US Trends

how does the medium age of alberta compare to canada

Short answer: Alberta’s median age is younger than Canada’s; recent sources show Alberta around 38 years versus the Canadian median about 41–42 years.

Quick numbers

  • Alberta median age ≈ 38 years (2021 census and recent provincial analyses).
  • Canada median age ≈ 41–42 years (recent census estimates and population reports).

What that means (simple interpretation)

  • Alberta’s population remains relatively younger than the national average because it has a higher share of working-age people and fewer seniors proportionally, which lowers its median age compared with Canada as a whole.
  • Over time Alberta has been aging (median moved up from the mid-30s toward high 30s), but it still sits below most provinces on median age.
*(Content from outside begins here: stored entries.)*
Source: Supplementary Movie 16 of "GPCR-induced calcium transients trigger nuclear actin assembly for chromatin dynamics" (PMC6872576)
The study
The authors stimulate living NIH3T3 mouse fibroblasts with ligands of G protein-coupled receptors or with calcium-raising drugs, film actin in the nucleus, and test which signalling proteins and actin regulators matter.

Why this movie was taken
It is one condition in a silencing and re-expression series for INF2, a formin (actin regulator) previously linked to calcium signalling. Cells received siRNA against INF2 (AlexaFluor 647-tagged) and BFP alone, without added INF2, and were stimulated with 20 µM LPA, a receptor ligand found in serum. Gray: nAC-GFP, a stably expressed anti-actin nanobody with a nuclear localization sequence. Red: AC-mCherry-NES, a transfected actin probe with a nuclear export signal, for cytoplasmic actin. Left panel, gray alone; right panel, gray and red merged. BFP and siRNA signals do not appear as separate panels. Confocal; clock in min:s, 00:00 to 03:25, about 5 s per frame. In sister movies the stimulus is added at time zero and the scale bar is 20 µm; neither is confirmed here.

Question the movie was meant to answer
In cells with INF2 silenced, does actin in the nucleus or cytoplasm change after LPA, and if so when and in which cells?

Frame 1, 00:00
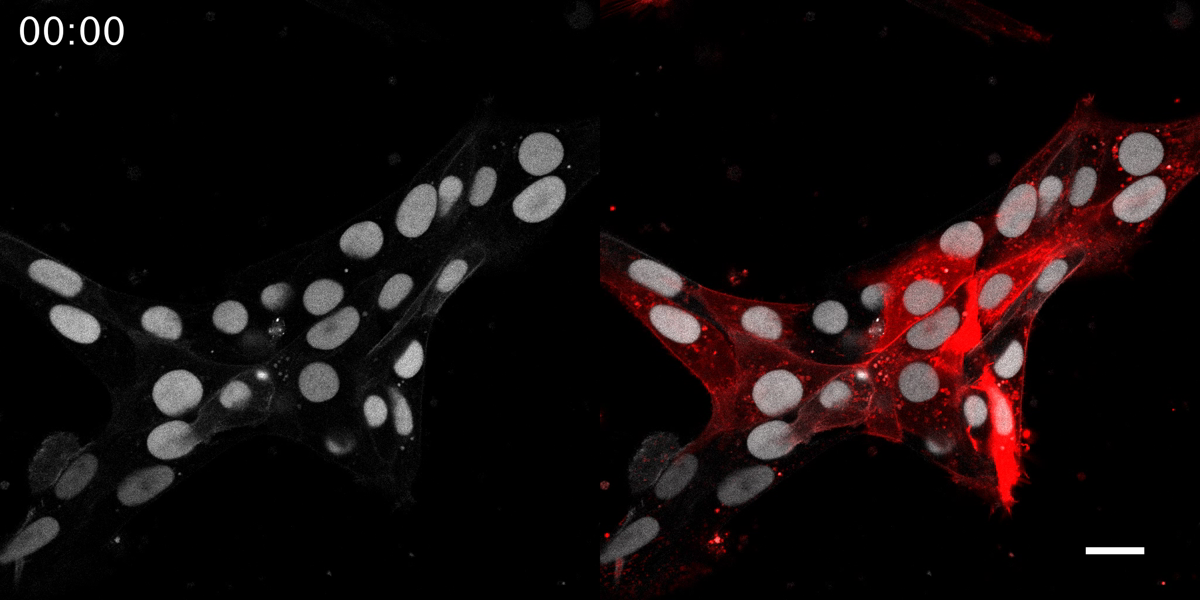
These are NIH3T3 fibroblasts joined in a branching sheet, with actin followed in two compartments. nAC-GFP is concentrated in nuclei, where polymerization would gather it into filaments or a rim against the diffuse pool. AC-mCherry-NES reports cytoplasmic actin. From other work, LPA receptors act through Gq and phospholipase C to release calcium from the ER within seconds, and calcium/calmodulin can activate INF2, a formin that assembles actin at ER membranes and around the nucleus. LPA also drives G12/13–RhoA signalling, which favours stress fibres and contraction. Silencing INF2, with BFP alone giving no rescue, asks whether any actin response to LPA survives; neither knockdown nor BFP can be checked cell by cell here.

At the start, nuclear actin looks at rest: nAC-GFP fills the nuclei with an even grain, without evident filaments or a bright rim, and its differing brightness probably reflects expression and focal depth. In the cytoplasm, the actin probe marks cell borders, a few fibres and scattered puncta, with no consistent perinuclear ring. Its level varies widely between cells, as expected after transient transfection, so each cell must be compared with itself. The inward-curving free edges suggest the sheet is already under contractile tension.

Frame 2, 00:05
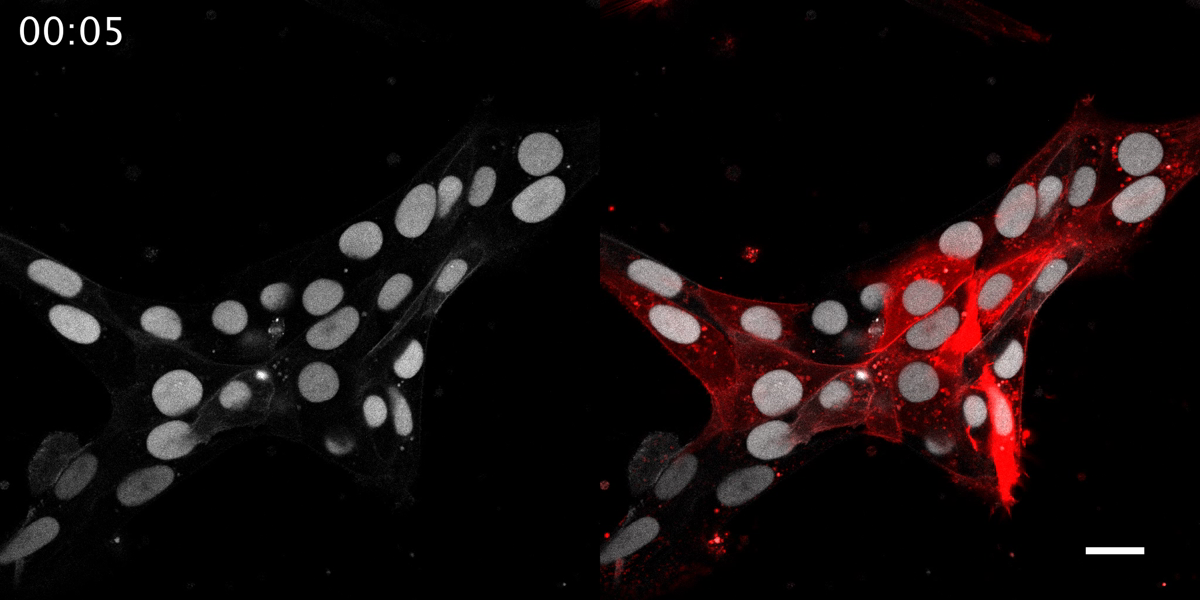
Neither actin pool has visibly responded after the first five seconds. nAC-GFP stays diffuse in the nuclei, including the large ones at the centre of the sheet, with no filaments or bright rim; the narrow nucleus beside the right free edge carries one faint speck, and the small central cell a compact bright spot at its rounded end, already present at 00:00. AC-mCherry-NES still marks the same cell borders, fibres and puncta, and no ring of cytoplasmic actin has formed around the nuclei. The free edges keep their curvature. Nearly all nuclei look slightly brighter and crisper together, which a small focus shift explains.

This calm does not yet show that losing INF2 blocks the response. A clump of floating debris is carried about 11 µm while the cells stay put, so the medium has probably just been disturbed, as it would be if LPA went in now. The ligand may still be mixing, and calcium release, which this movie does not report, may only be starting. Actin assembly would have to follow that signal, so this frame is best treated as a second baseline for each cell.

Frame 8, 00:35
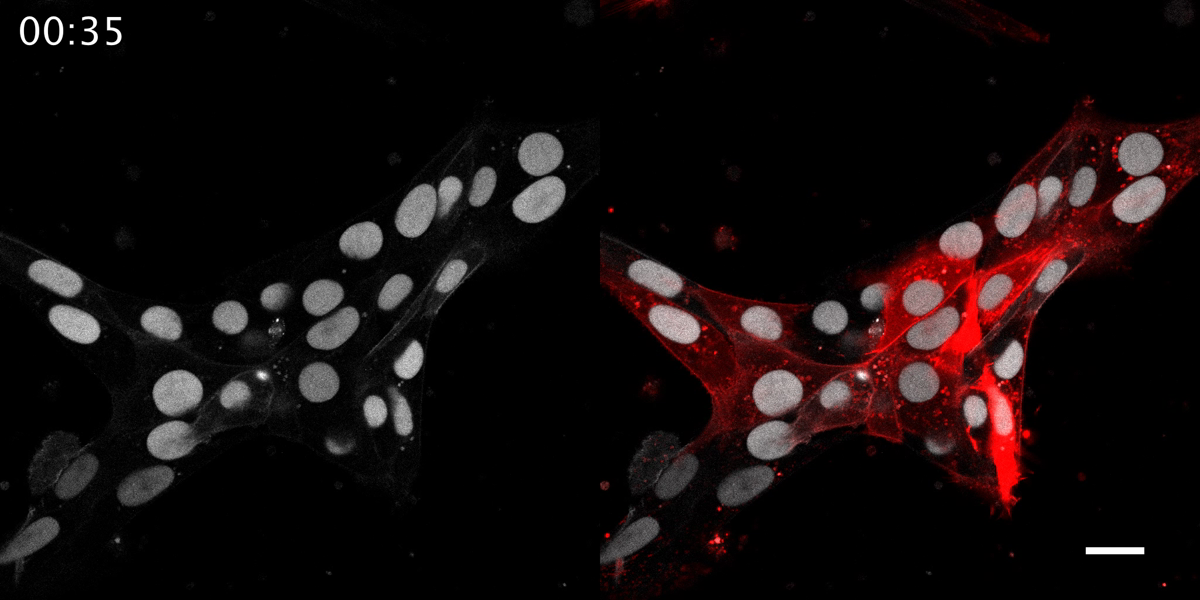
Both actin pools stay essentially at rest for another thirty seconds. Nucleus by nucleus, nAC-GFP stays diffuse, with no filaments and no rim that builds and fades, and the faint speck in the narrow nucleus by the right free edge neither grows nor spreads. AC-mCherry-NES holds the same borders, fibres and puncta in both bright and dim cells, and no perinuclear ring appears. The free edges keep their curvature, so any RhoA-driven contraction has not yet visibly deformed the sheet. Only the thin rounded lobe beside a dim nucleus at the sheet's lower-left end looks somewhat more ruffled, without changing its footprint, which could be ordinary membrane movement or focus.

This calm is more informative than the first five seconds. In the matched control-siRNA movie, nuclear filaments appear in the first cells by about 00:10, and by 00:30 many nuclei have them while cytoplasmic actin brightens around some. If LPA was added at time zero here too, and the floating debris that was swept along until 00:10 suggests that it was, the silence fits loss of the formin that probably couples calcium to actin. A weak calcium signal remains possible, since calcium is not reported.

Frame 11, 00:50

Trend and projection context

  • Between 2016 and 2021 Alberta’s median age increased faster than Canada’s (Alberta rose about 1.6 years vs Canada about 0.4 years), reflecting both cohort aging and shifting migration patterns.
  • Projections expect the median age in Alberta to continue rising toward the low-40s by mid-century, narrowing but not necessarily eliminating the gap with Canada.

Short table — median age (illustrative)

[3] [10][3]
RegionTypical recent median age
Alberta~38 years
Canada~41–42 years
If you want, I can:
  1. Pull the exact median-age numbers from the 2021 Census and the latest 2024 estimates and make a small chart; or
  2. Break the comparison down by age groups (0–14, 15–64, 65+) and show proportions for Alberta vs Canada.